Investors know that the expense side is looking much better for most corporations, but equity prices are becoming pricier without larger increases in the revenue side of the income statement. Therefore, investors are going back to basics and focusing on the drivers of corporate earnings.
What to look out for
Most companies will be reporting their third quarter performance over the months of October and November. Aside from reviewing the financial performance of the stocks you own, it is recommended to also follow the performance of stocks in certain industries.
While we are still in the early phase of the economic recovery, it is best to focus on reviewing the performance of stocks within certain sectors and industries.
Some industries may give you a better glimpse of what is going on in the economy overall.
Whereas other companies and industries may not be giving very good insight to how the economy is recovering as a whole.
Sectors to watch and why
Most portfolio managers tend to watch how financial companies perform. Typically they benefit from a backdrop of low interest rates. Increased mergers, acquisitions, and underwriting is a sign of greater economic expansion and reflects signs of economic improvement which tends to lead the market’s advance.
Consumer discretionary sector companies also show improvements in their income statement when the economy is starting to expand.
It is also a good indicator of market sentiment. As individuals feel more comfortable they tend to purchase more discretionary items such as jewellery, handbags, watches and more expensive items such as cars and houses. Cars and houses are very large purchases that individuals need to feel very comfortable with their personal finances to make and can be a great sign that the economic recovery is here to stay.
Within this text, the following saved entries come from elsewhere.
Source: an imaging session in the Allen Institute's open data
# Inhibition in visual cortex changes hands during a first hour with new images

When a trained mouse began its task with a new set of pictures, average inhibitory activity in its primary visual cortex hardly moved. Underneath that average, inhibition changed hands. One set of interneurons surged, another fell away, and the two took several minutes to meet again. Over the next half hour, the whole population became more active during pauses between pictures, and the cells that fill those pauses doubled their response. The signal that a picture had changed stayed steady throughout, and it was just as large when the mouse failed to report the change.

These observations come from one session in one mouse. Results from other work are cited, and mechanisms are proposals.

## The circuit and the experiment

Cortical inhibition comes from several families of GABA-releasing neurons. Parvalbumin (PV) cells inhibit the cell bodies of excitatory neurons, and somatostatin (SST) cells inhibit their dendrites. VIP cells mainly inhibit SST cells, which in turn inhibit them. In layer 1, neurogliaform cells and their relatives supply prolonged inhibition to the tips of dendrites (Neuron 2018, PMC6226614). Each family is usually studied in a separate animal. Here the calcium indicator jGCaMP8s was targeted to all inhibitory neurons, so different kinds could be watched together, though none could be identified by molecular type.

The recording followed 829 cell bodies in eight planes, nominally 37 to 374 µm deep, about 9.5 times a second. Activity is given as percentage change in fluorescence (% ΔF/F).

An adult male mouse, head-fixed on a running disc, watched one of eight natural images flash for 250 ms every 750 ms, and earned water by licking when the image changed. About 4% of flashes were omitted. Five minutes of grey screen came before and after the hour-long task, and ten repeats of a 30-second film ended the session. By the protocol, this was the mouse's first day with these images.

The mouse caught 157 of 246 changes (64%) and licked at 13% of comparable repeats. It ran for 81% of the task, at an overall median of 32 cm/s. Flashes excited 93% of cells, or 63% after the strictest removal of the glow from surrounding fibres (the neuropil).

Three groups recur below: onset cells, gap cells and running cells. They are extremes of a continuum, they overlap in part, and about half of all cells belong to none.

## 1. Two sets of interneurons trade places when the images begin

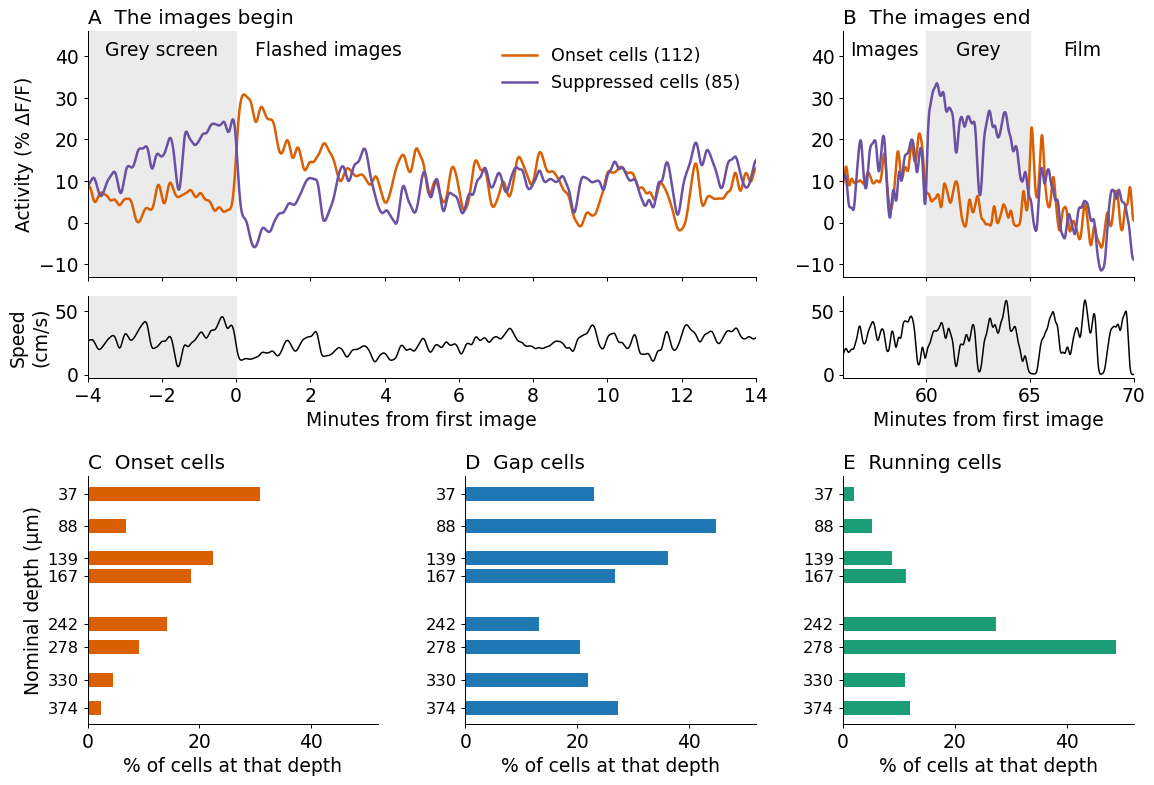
In the first minute of images, 112 cells (14%) rose by more than 10% ΔF/F from their level on the grey screen, and 85 cells (10%) fell by as much (panel A). The population mean moved by only 1.3% ΔF/F. In a typical later minute about 15 cells moved that far in each direction, and no later minute tested had more than 28 moving both ways.

The risers, the onset cells, went from 6% to 27% ΔF/F during running, then relaxed with a time constant of about two minutes. The suppressed cells dropped from 19% to about zero and recovered partway, with a time constant of about three. In that first minute the mouse also halved its speed and received five free rewards. However, the exchange began before the first reward, and at matched speeds of 20 to 30 cm/s the two sets still rose by 19% and fell by 16% ΔF/F. Onset cells favoured the upper planes, though unevenly, making up 31% of the top plane, 7% of the next and 4% of the two deepest (panel C).

Novelty is the obvious explanation, but this session cannot isolate it. Once elapsed time was allowed for, an image's first appearance added no reliable extra activity, a weak test because six of the eight appeared within the first minute. The onset cells also surged when the film began, from about 4% to 14% ΔF/F, although the protocol makes that film familiar (panel B). That is about half their opening surge. Across all cells, the steps at the start of the images and of the film correlated at 0.49.

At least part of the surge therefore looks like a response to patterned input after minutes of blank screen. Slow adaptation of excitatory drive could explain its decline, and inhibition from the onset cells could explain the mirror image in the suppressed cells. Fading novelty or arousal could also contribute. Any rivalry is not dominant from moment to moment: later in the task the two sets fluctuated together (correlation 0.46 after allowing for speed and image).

The industrials sector includes some industries, such as air freight, trucking and rail transportation, where demand escalates rapidly in the very early stages of recovery, with the best performance typically coming during the several months after the economy emerges from recession.
Sectors to watch next
Next year it would be wise to also start to monitor industries and companies that tend to do better further in the economic cycle. The peak in demand for their products or services tends to not be as great until the expansion has become more firmly well-established. These sectors typically would be energy, materials and certain industrials.
Some industrials, such as heavy equipment and engineering and construction services, tends to pick up during this phase because it takes some time for companies to feel confident and profitable enough to initiate spending on large-scale infrastructure projects. Likewise, such longer-term projects also create more demand for energy commodities and other raw materials, such as copper, aluminium and steel.
Disclaimer: The views expressed are the opinions of the writer and whilst believed reliable may differ from the views of Butterfield Bank (Cayman) Limited. The Bank accepts no liability for errors or actions taken on the basis of this information.